9×9 / 13×13, Save/restore

Two (or maybe three, depending on how you count) new features were added:

  • 9×9 boards
  • 13×13 boards
  • Save/restore

The 9×9 and 13×13 NNs were trained by myself from scratch, using a small cluster of three NVIDIA GTX 1080 GPUs. 9×9 took two weeks to stabilize, while the 13×13 was running for the last two months and still improving constantly (so there is a lot of room for improvement) but it’s at least good enough to beat me comfortably. 🙂

Save/restore is simply encoding the current board state into a single URL string so that nothing needs to be saved on the servers. A 200-move game gets encoded into roughly 400 bytes for now, but this should also need some optimization. The current implementation is simply gzip-compressing the board state (encoded in JSON), and then add a bit of encryption for additional obscurity.

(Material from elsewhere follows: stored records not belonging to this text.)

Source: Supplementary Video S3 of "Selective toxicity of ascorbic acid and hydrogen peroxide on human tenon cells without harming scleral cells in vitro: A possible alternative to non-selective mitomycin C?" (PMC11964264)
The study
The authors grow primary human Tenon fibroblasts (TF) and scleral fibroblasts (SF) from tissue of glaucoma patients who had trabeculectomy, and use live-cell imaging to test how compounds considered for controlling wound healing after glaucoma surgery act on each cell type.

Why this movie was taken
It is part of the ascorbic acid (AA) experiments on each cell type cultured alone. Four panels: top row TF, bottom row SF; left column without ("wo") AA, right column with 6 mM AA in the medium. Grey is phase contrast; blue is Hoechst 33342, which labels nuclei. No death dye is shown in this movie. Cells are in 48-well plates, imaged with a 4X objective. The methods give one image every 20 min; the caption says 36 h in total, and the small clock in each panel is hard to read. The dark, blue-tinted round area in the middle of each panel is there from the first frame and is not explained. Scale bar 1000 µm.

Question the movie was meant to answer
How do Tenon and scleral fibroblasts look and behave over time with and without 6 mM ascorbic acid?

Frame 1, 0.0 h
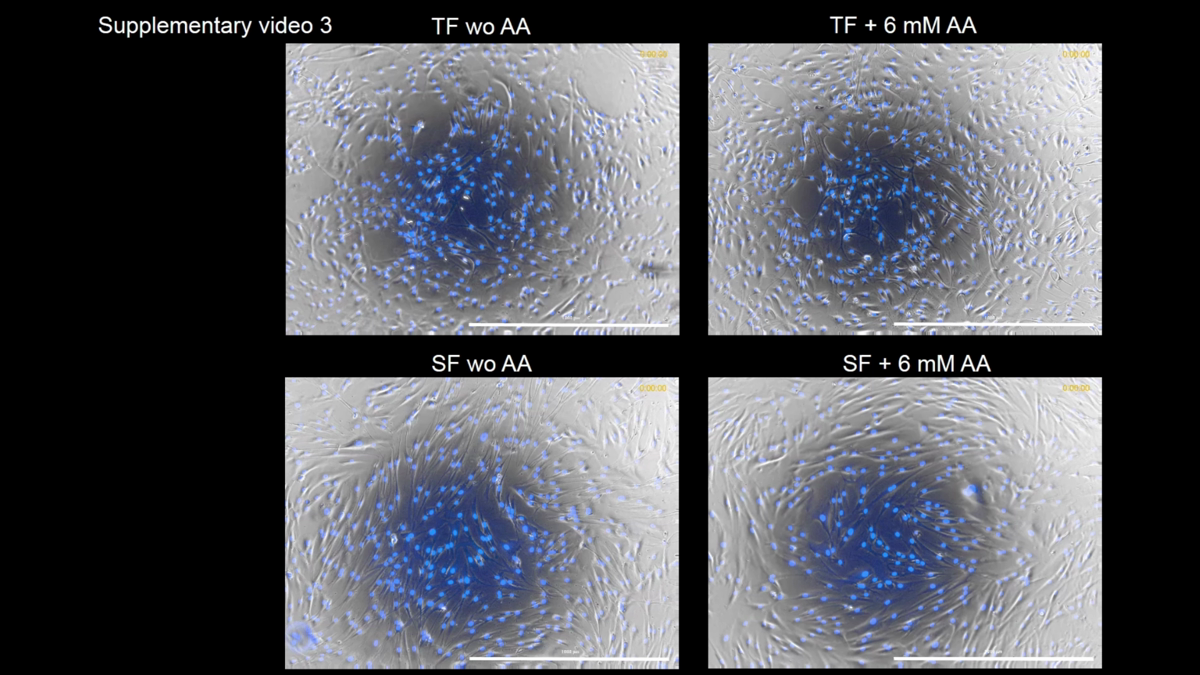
These are fibroblasts from the two tissues a trabeculectomy cuts through: Tenon's capsule, the loose connective tissue under the conjunctiva, and the dense collagenous sclera. After surgery such cells normally attach, migrate, divide, and lay down and contract collagen, and that scarring can close the new drainage route for aqueous humour. Ascorbate takes part in this in opposing ways. At low doses it keeps the prolyl and lysyl hydroxylases working, so collagen can fold and be secreted; at millimolar doses in culture it can oxidise with trace metals and generate hydrogen peroxide, which can kill cells. Aqueous humour itself holds roughly 1 mM, so 6 mM tests whether excess restrains these cells, and whether the two types differ in tolerance.

At the start all four cultures look healthy: most cells are attached and spread, with smooth oval nuclei and only scattered rounded, refractile cells that may be dividing or detaching. Tenon fibroblasts form a dense but patchy layer of short, variously oriented cells with bare gaps. Scleral fibroblasts are longer and align with neighbours in sweeping streams, as crowded spindle cells do. Ascorbate has no evident effect yet. Hoechst enters living and dead cells alike, and the brighter central nuclei follow the dark zone in every panel, so that brightness probably reflects imaging rather than chromatin condensation.

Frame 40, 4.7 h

Training the 9×9 / 13×13 nets

Leela-zero uses a distributed framework (http://github.com/gcp/leela-zero-server/) for training the nets across a wide geographical region, but this isn’t really needed if anybody wants to do it himself/herself in a small number of machines. For me, all it took was a shared NFS drive across a couple of machines, a small amount of C++ coding, plus a couple of shell scripts.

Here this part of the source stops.